Con un gesto mecánico, reparó el defecto en un atavío por lo demás impecable mientras caminábamos por la calle, pero no llegó a sonreír porque estaba demasiado concentrado en lo que quería decir.
—Subamos por aquí —dijo, al tiempo que me guiaba para doblar una esquina—. El comedor de Hook está a la vuelta de la esquina. Si quiere, puede echarle un vistazo a la chica. Tiene el mismo tamaño y la misma complexión que Nancy Regan, pero nada más. Es un buen bicho y probablemente la despidieron de su último trabajo por tirar el chicle en la sopa.
—De acuerdo. Eso la descarta. Bueno, ¿qué andas pensando?
—Después de verla me he ido de vuelta al ferry. Cuando todavía estaba a dos manzanas ha llegado un barco. Dos hombres que viajaban en él han subido por la calle. Eran griegos, bastante jóvenes, duros, aunque ordinarios. No tenía por qué prestarles demasiada atención. Sin embargo, como Papadopoulos es griego, obviamente hemos tenido algún interés por sus compatriotas, así que he echado un vistazo a esos dos. Iban discutiendo algo mientras caminaban, no en voz alta, pero sí con mala cara. Al pasar junto a mí, el que iba por el lado del bordillo ha dicho: «Le digo que ya han pasado veintinueve días».
»Veintinueve días. He hecho la cuenta atrás y hace justo veintinueve días que empezamos a buscar a Papadopoulos. Él es griego y esos tipos también. Al terminar la cuenta me he dado media vuelta y he empezado a seguirlos. Me han hecho cruzar toda la ciudad y subir por la colina de más allá. Han ido a una casita que no debía de tener más de tres habitaciones, aislada en un claro del bosque. Había un cartel de “En venta”, las ventanas no tenían cortinas y no había señal alguna de que la casa estuviera ocupada, aunque en el terreno que se extendía ante la puerta trasera había un espacio húmedo, como si alguien hubiera vaciado un cubo de agua, o una olla.

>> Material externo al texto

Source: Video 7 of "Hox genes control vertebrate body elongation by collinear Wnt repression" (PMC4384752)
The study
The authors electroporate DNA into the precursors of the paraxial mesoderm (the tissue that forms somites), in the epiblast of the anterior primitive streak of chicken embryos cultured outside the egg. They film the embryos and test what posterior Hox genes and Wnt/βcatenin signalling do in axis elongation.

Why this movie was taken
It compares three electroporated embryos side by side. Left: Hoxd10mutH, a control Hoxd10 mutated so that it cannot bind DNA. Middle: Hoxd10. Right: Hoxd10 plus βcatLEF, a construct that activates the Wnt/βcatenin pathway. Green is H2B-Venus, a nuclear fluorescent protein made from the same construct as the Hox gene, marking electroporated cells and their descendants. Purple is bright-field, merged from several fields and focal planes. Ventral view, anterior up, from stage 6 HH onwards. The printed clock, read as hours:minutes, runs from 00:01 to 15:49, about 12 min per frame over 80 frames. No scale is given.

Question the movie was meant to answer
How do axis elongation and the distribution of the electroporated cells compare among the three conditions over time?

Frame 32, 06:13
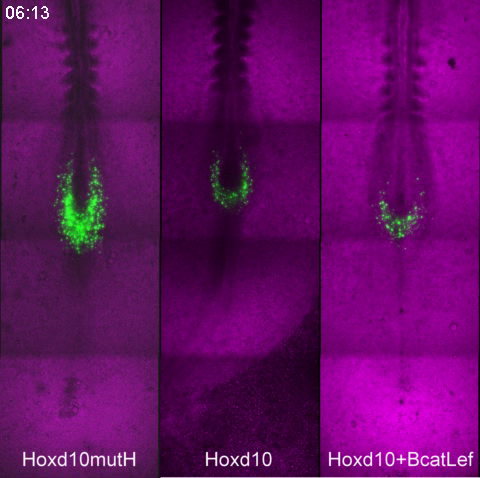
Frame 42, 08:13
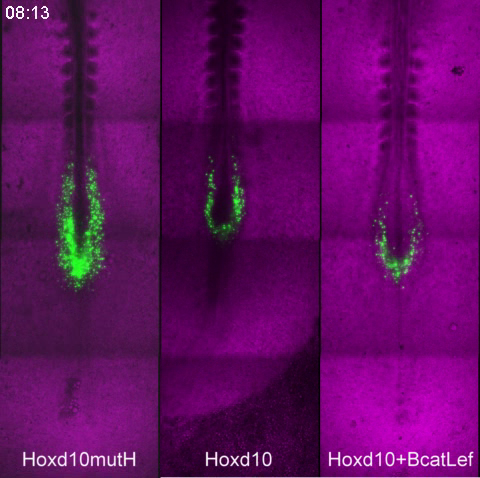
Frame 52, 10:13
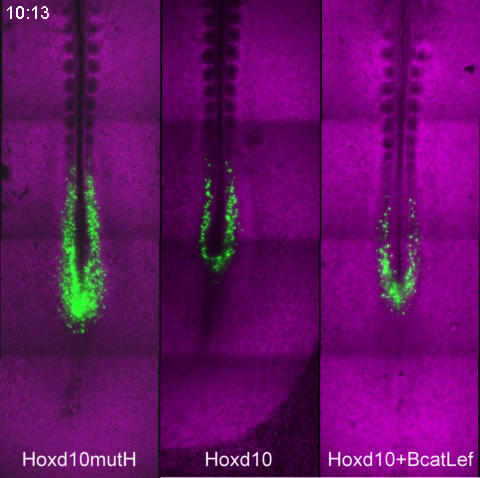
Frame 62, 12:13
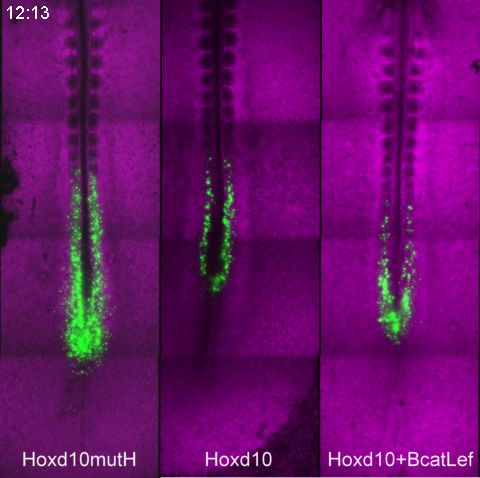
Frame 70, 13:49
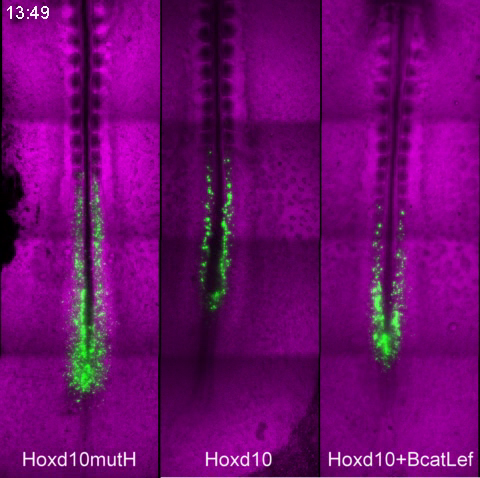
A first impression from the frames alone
The streak just behind the labelled precursors travels tailward with them and does not shorten. Seen: a small dark midline spot behind the labelled group moves tailward frame after frame. Its distance from the rear edge of the H2B-Venus population stays almost the same for about eight hours. Established: node regression is usually described together with streak shortening. Inference: in this embryo the labelled pool does not advance through this stretch of streak. Pool and streak are carried back together, so lengthening must come from tissue ahead of, or at, the pool. The notes saw posterior tissue moving but did not identify this constant-length segment.

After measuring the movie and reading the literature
Streak travels tailward with the labelled cells
In one chick embryo a natural dark speck on the midline behind the fluorescent body-forming cells moved tailward with them for about 15 hours without the distance closing, but all four other embryos with a trackable midline mark showed some shortening, so this is mainly a clean example of the long-known tailward transport of the primitive streak.

What could not be tested comes first: the speck's germ layer, the source of force, and replication within a condition (one embryo each). The replication that was possible, in other embryos, came out against strict constancy: 0 of 4 with a trackable midline landmark kept their gap, although all 4 landmarks moved tailward.

As the chick body lengthens, the node and the progenitors behind it move tailward. The question is whether these progenitors advance through the streak behind them or whether the two travel together.

In the Hoxd10+bcatLEF embryo the reader's observation holds. A dark midline speck moves about 126 px between frames 30 and 70, while its distance to the label's rear stays at 72-76 px; it is 70-73 px in frames 1-22. The label's inner notch agrees through frame 70. Some edge definitions do shrink by about 10 px or more, probably because the label brightens and spreads.

The needed test was whether the streak itself, and not only the speck, moves at this speed. With the speck painted out, midline texture at most positions behind the label moves within a few tenths of a pixel per frame of the label's rear from frame 25 to 61; a few positions read low, and later frames are too poor to test. Tissue ahead is slower, and tissue to the sides lags. So in this embryo the pool does not advance through this stretch, and length is gained ahead of or at the pool. That is kinematics only; no force or gene effect is shown.

The title's "does not shorten" applies only to this short stretch. The stretch behind the speck shortens from 99 to about 90 px, and node-to-speck distance probably falls from about 125 to 111 px early on, by a noisy measure. Elsewhere gaps fall 61 to 45 px in Hoxc11, 88 to 68 in Hoxa13+bcatLEF, 83 to 75 in Hoxa13mutH and 117 to 108 in Hoxc11+bcatLEF. The mutH control of this movie has broadly similar tracers, so nothing suggests a rescue-specific effect.

The paper measures somite-to-node distance and plots elongation rate in Figure 8F; I found no streak length. A review I opened credits Spratt's 1947 carbon marking with showing that regression is largely real caudal movement with a shortening streak and anterior drive. What is left as new is one constant distance in one embryo: sound, but modest.

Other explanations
(1) Debris or an endodermal speck sliding independently: about 0.08. For: ventral view, collapsed focal planes. Against: it lies on the visible streak line and masked streak texture moves at its speed. But endoderm moving together with the streak would look the same, so the layer stays open. (2) Real shortening hidden by the choice of label edge: about 0.15. For: low-threshold and maximum-row edges approach the spot. Against: inner notch and masked texture agree with constancy. (3) Mixed strain, with local extension near the pool and compression farther back or between node and pool: about 0.4 as a contributor, overlapping the main explanation. (4) bcatLEF-specific effect: about 0.05; both other bcatLEF embryos with landmarks shorten and control tracers are similar. (5) Registration or stage jumps: excluded for the gap.

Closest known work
Nearest opened: PMC13192143 (passages), a review of the chick organizer. It says carbon marking (Spratt 1947; Spratt and Condon 1947) showed node regression to be largely real caudal migration of cells, with some streak cells incorporated into the shortening tail bud, and that Spratt placed the driving forces in more anterior blastoderm. Same: material caudal movement, with the source ahead. Left as new: only a measured constant gap between the labelled paraxial progenitors and one streak mark, in one embryo. Spratt 1947 was not read and may contain marks equivalent to this one. PMC11466625 (opened, passages): elongation-dominated movement of the posterior chick axis and PSM density; no streak segment. PMC8812687 (listing only): resident node cells. PMC11087055 (listing only): earlier gastrula flows.

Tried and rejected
First automatic track of the second dot was captured by stationary dirt; replaced by a background-subtracted one. Fixed-threshold label edges were treated as secondary because they move with brightness, although they go against constancy. Virtual tracers in weakly textured panels or across fixed stitch lines are unreliable; they suggest shortening in Hoxd10 (60 to 32 px), Hoxc11mutH (60 to 20), Hoxc11 (60 to 43), Hoxc11+bcatLEF (60 to 36, but 90 to 77) and Hoxa13mutH (60 to 49), which goes against a general constant-length segment. The script stopped before the last Video 6 panels. Hoxa13+T, Hoxc11mutH, Hoxd10 and Hoxd10mutH gave no discrete landmark. The Hoxa13+bcatLEF mark is large and up to 10 px off the midline, and may be debris. Tests that cannot be run here: dye or carbon marks in epiblast and endoderm, replicate embryos, cutting the posterior streak.

»Me he quedado en la maleza hasta que ha oscurecido un poco. Entonces me he acercado. Podía oír a los de dentro, pero no veía nada por las ventanas. Están todas tapadas con paneles. Al cabo de un rato han salido los dos tipos, hablando con alguien que seguía dentro en un idioma incomprensible para mí. La puerta ha seguido abierta hasta que los dos hombres se han perdido de vista por el sendero, o sea que no podía seguirlos sin que me viera el que quedaba dentro.
»Entonces se ha cerrado la puerta y he oído gente que se movía en el interior, o quizá solo era una persona, pero olía a comida y salía humo por la chimenea. He esperado mucho, mucho rato, y no ha pasado nada y entonces he pensado que sería mejor ponerme en contacto con usted.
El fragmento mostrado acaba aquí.